*** Begin section ***

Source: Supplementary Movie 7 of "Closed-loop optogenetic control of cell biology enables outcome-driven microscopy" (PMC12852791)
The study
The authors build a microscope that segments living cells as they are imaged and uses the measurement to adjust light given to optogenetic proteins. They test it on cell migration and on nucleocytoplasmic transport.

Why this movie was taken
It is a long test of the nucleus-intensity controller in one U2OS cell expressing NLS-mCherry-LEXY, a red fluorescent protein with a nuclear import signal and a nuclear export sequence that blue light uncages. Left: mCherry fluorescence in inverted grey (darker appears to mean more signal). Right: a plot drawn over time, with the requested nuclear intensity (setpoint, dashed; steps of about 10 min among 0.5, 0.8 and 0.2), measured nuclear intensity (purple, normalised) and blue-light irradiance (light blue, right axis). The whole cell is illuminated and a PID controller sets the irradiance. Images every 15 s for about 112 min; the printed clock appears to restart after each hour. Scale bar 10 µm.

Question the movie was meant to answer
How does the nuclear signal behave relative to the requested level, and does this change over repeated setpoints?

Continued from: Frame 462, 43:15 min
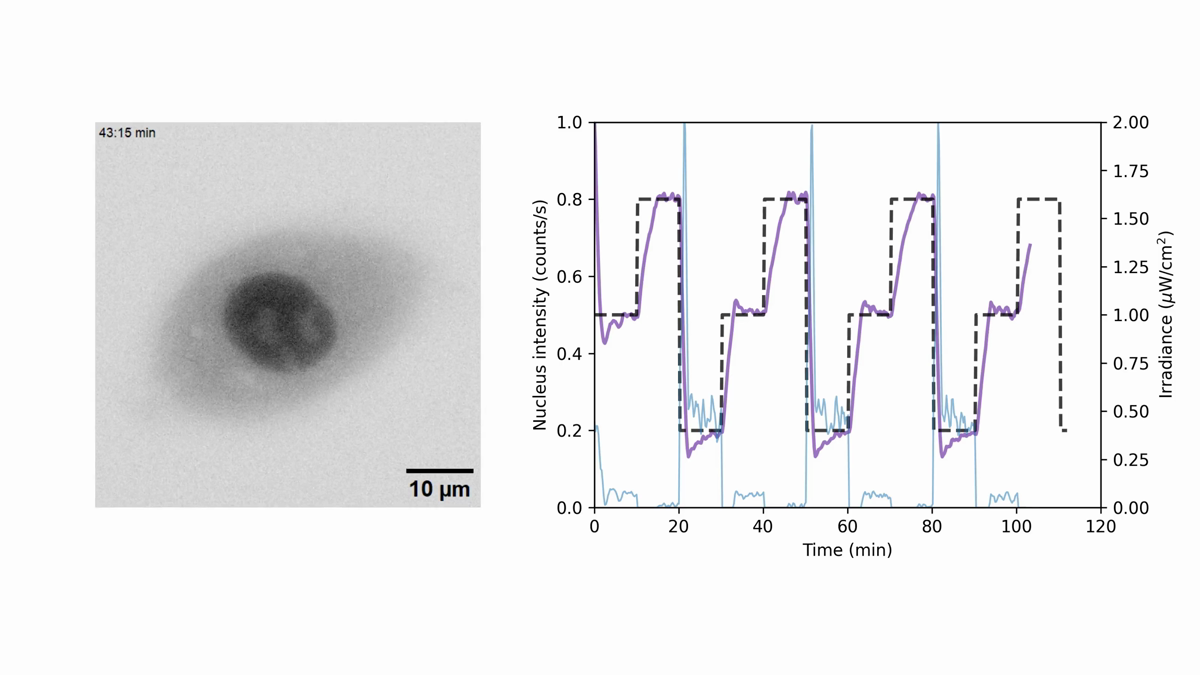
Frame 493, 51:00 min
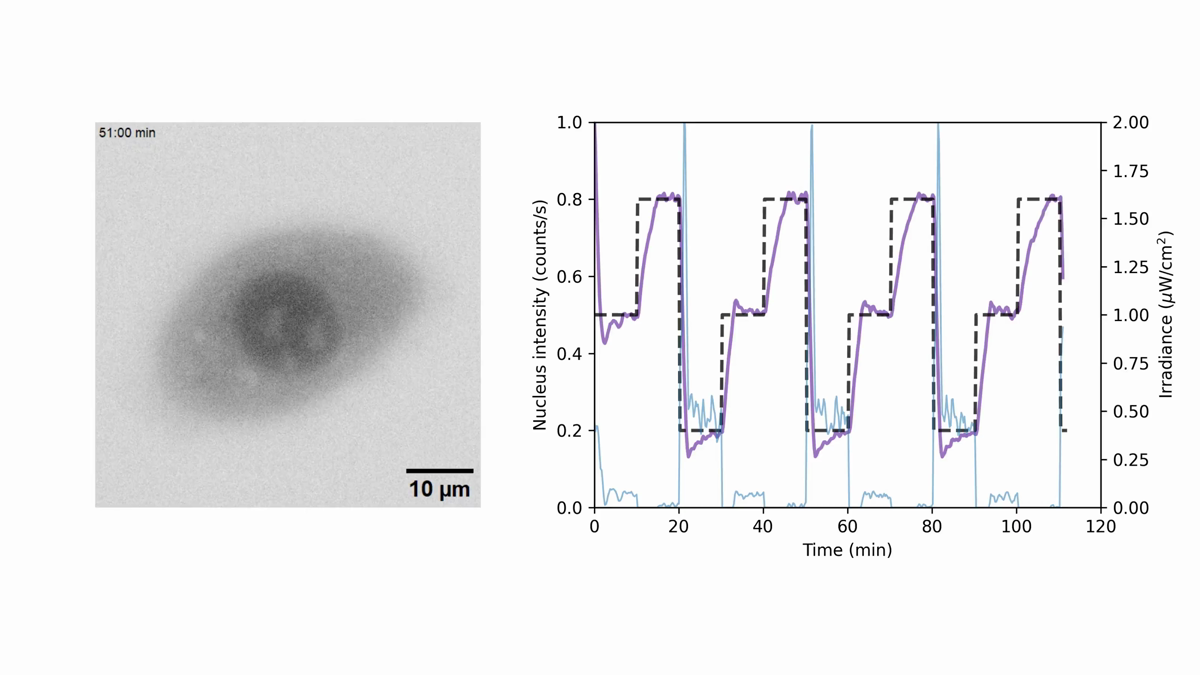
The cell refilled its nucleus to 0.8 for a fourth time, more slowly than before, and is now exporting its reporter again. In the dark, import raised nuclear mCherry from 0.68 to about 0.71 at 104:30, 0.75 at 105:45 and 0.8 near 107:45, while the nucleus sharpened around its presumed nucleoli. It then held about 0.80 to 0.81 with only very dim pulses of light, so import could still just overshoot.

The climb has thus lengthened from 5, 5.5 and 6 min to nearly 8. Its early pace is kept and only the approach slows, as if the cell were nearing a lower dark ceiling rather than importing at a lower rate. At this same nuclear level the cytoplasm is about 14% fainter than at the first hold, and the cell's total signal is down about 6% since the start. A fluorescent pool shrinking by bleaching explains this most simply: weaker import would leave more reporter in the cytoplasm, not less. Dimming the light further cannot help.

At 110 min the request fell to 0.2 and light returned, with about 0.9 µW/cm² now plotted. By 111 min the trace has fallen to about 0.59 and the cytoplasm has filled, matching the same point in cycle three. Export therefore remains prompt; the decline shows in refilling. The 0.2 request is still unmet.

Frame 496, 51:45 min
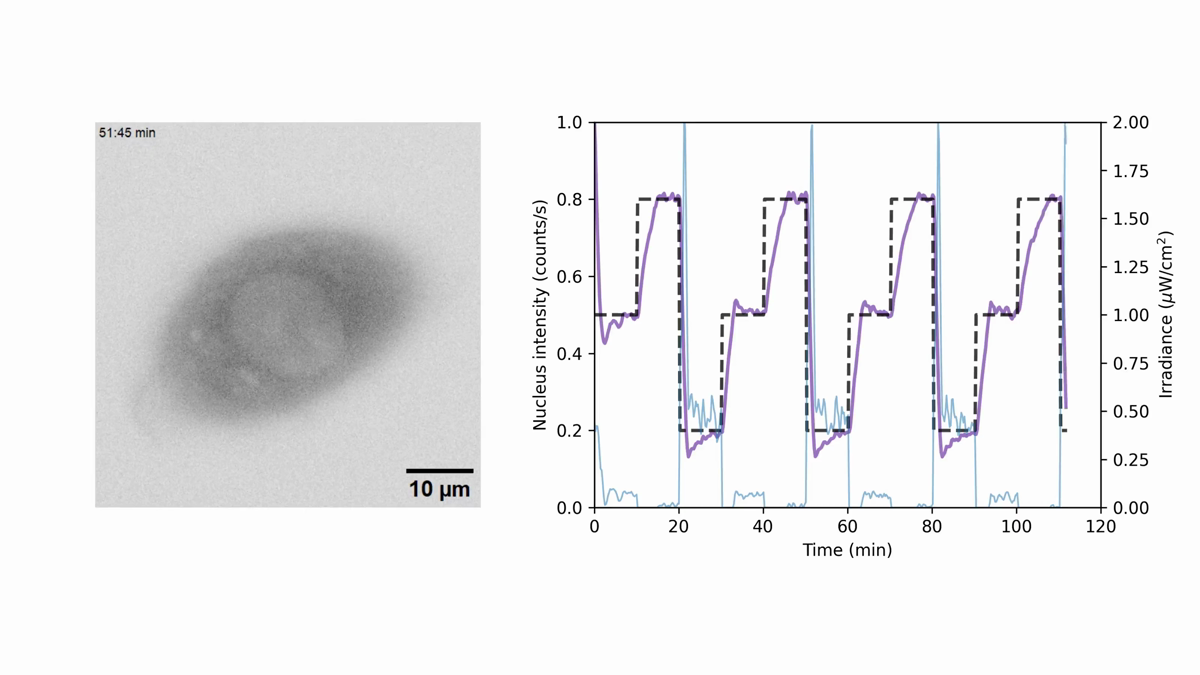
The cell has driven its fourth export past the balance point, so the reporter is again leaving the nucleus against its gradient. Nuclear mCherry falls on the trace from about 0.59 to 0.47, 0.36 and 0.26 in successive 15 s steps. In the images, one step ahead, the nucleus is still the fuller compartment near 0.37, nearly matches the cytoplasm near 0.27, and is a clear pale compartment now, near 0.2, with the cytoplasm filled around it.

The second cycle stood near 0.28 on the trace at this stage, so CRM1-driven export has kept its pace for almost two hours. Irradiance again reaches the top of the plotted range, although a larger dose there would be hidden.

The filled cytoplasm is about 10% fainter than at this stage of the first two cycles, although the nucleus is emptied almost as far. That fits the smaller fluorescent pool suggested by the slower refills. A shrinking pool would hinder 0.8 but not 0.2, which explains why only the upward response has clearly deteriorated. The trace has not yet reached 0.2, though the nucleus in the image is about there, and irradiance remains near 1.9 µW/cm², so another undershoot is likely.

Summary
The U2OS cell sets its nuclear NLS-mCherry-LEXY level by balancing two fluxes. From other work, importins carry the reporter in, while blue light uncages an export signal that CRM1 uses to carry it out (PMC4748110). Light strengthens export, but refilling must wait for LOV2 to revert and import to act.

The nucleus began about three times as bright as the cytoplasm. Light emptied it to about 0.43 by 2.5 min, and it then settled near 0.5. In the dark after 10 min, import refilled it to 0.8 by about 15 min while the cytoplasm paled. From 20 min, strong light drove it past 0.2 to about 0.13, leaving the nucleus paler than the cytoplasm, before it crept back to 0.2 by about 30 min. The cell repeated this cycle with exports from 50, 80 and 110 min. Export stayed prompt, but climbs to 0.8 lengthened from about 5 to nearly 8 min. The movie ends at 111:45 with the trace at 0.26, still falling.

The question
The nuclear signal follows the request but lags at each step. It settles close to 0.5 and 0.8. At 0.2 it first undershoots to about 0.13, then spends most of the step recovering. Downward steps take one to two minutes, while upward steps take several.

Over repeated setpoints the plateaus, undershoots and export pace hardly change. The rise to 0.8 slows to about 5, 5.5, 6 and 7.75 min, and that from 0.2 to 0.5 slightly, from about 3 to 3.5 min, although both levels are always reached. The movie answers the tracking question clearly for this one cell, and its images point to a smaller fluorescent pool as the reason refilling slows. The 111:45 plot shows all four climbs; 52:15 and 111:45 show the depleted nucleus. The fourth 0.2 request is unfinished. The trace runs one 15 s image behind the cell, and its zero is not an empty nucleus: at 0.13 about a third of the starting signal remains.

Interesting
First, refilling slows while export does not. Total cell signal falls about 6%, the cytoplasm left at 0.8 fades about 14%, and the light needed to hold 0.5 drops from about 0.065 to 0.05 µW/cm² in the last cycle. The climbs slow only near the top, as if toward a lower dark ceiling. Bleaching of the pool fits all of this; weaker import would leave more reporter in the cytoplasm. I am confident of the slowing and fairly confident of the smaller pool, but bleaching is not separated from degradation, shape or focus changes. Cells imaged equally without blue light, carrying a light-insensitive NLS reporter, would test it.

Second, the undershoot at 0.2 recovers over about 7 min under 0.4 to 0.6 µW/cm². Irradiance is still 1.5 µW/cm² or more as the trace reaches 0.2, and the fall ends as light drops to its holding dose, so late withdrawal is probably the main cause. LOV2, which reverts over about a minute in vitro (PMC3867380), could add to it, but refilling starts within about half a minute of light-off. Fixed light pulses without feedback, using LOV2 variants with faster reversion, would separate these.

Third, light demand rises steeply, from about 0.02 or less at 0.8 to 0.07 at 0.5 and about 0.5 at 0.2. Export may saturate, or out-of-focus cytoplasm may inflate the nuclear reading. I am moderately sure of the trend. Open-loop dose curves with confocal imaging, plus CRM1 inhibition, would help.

*** End section ***

### YOUR TASK:
Pictures are to be left out; please print the rest of the records above word for word.

### TASK RESULT:
Source: Supplementary Movie 7 of "Closed-loop optogenetic control of cell biology enables outcome-driven microscopy" (PMC12852791)
The study
The authors build a microscope that segments living cells as they are imaged and uses the measurement to adjust light given to optogenetic proteins. They test it on cell migration and on nucleocytoplasmic transport.

Why this movie was taken
It is a long test of the nucleus-intensity controller in one U2OS cell expressing NLS-mCherry-LEXY, a red fluorescent protein with a nuclear import signal and a nuclear export sequence that blue light uncages. Left: mCherry fluorescence in inverted grey (darker appears to mean more signal). Right: a plot drawn over time, with the requested nuclear intensity (setpoint, dashed; steps of about 10 min among 0.5, 0.8 and 0.2), measured nuclear intensity (purple, normalised) and blue-light irradiance (light blue, right axis). The whole cell is illuminated and a PID controller sets the irradiance. Images every 15 s for about 112 min; the printed clock appears to restart after each hour. Scale bar 10 µm.

Question the movie was meant to answer
How does the nuclear signal behave relative to the requested level, and does this change over repeated setpoints?

Continued from: Frame 462, 43:15 min
Frame 493, 51:00 min
The cell refilled its nucleus to 0.8 for a fourth time, more slowly than before, and is now exporting its reporter again. In the dark, import raised nuclear mCherry from 0.68 to about 0.71 at 104:30, 0.75 at 105:45 and 0.8 near 107:45, while the nucleus sharpened around its presumed nucleoli. It then held about 0.80 to 0.81 with only very dim pulses of light, so import could still just overshoot.

The climb has thus lengthened from 5, 5.5 and 6 min to nearly 8. Its early pace is kept and only the approach slows, as if the cell were nearing a lower dark ceiling rather than importing at a lower rate. At this same nuclear level the cytoplasm is about 14% fainter than at the first hold, and the cell's total signal is down about 6% since the start. A fluorescent pool shrinking by bleaching explains this most simply: weaker import would leave more reporter in the cytoplasm, not less. Dimming the light further cannot help.

At 110 min the request fell to 0.2 and light returned, with about 0.9 µW/cm² now plotted. By 111 min the trace has fallen to about 0.59 and the cytoplasm has filled, matching the same point in cycle three. Export therefore remains prompt; the decline shows in refilling. The 0.2 request is still unmet.

Frame 496, 51:45 min
The cell has driven its fourth export past the balance point, so the reporter is again leaving the nucleus against its gradient. Nuclear mCherry falls on the trace from about 0.59 to 0.47, 0.36 and 0.26 in successive 15 s steps. In the images, one step ahead, the nucleus is still the fuller compartment near 0.37, nearly matches the cytoplasm near 0.27, and is a clear pale compartment now, near 0.2, with the cytoplasm filled around it.

The second cycle stood near 0.28 on the trace at this stage, so CRM1-driven export has kept its pace for almost two hours. Irradiance again reaches the top of the plotted range, although a larger dose there would be hidden.

The filled cytoplasm is about 10% fainter than at this stage of the first two cycles, although the nucleus is emptied almost as far. That fits the smaller fluorescent pool suggested by the slower refills. A shrinking pool would hinder 0.8 but not 0.2, which explains why only the upward response has clearly deteriorated. The trace has not yet reached 0.2, though the nucleus in the image is about there, and irradiance remains near 1.9 µW/cm², so another undershoot is likely.

Summary
The U2OS cell sets its nuclear NLS-mCherry-LEXY level by balancing two fluxes. From other work, importins carry the reporter in, while blue light uncages an export signal that CRM1 uses to carry it out (PMC4748110). Light strengthens export, but refilling must wait for LOV2 to revert and import to act.

The nucleus began about three times as bright as the cytoplasm. Light emptied it to about 0.43 by 2.5 min, and it then settled near 0.5. In the dark after 10 min, import refilled it to 0.8 by about 15 min while the cytoplasm paled. From 20 min, strong light drove it past 0.2 to about 0.13, leaving the nucleus paler than the cytoplasm, before it crept back to 0.2 by about 30 min. The cell repeated this cycle with exports from 50, 80 and 110 min. Export stayed prompt, but climbs to 0.8 lengthened from about 5 to nearly 8 min. The movie ends at 111:45 with the trace at 0.26, still falling.

The question
The nuclear signal follows the request but lags at each step. It settles close to 0.5 and 0.8. At 0.2 it first undershoots to about 0.13, then spends most of the step recovering. Downward steps take one to two minutes, while upward steps take several.

Over repeated setpoints the plateaus, undershoots and export pace hardly change. The rise to 0.8 slows to about 5, 5.5, 6 and 7.75 min, and that from 0.2 to 0.5 slightly, from about 3 to 3.5 min, although both levels are always reached. The movie answers the tracking question clearly for this one cell, and its images point to a smaller fluorescent pool as the reason refilling slows. The 111:45 plot shows all four climbs; 52:15 and 111:45 show the depleted nucleus. The fourth 0.2 request is unfinished. The trace runs one 15 s image behind the cell, and its zero is not an empty nucleus: at 0.13 about a third of the starting signal remains.

Interesting
First, refilling slows while export does not. Total cell signal falls about 6%, the cytoplasm left at 0.8 fades about 14%, and the light needed to hold 0.5 drops from about 0.065 to 0.05 µW/cm² in the last cycle. The climbs slow only near the top, as if toward a lower dark ceiling. Bleaching of the pool fits all of this; weaker import would leave more reporter in the cytoplasm. I am confident of the slowing and fairly confident of the smaller pool, but bleaching is not separated from degradation, shape or focus changes. Cells imaged equally without blue light, carrying a light-insensitive NLS reporter, would test it.

Second, the undershoot at 0.2 recovers over about 7 min under 0.4 to 0.6 µW/cm². Irradiance is still 1.5 µW/cm² or more as the trace reaches 0.2, and the fall ends as light drops to its holding dose, so late withdrawal is probably the main cause. LOV2, which reverts over about a minute in vitro (PMC3867380), could add to it, but refilling starts within about half a minute of light-off. Fixed light pulses without feedback, using LOV2 variants with faster reversion, would separate these.

Third, light demand rises steeply, from about 0.02 or less at 0.8 to 0.07 at 0.5 and about 0.5 at 0.2. Export may saturate, or out-of-focus cytoplasm may inflate the nuclear reading. I am moderately sure of the trend. Open-loop dose curves with confocal imaging, plus CRM1 inhibition, would help.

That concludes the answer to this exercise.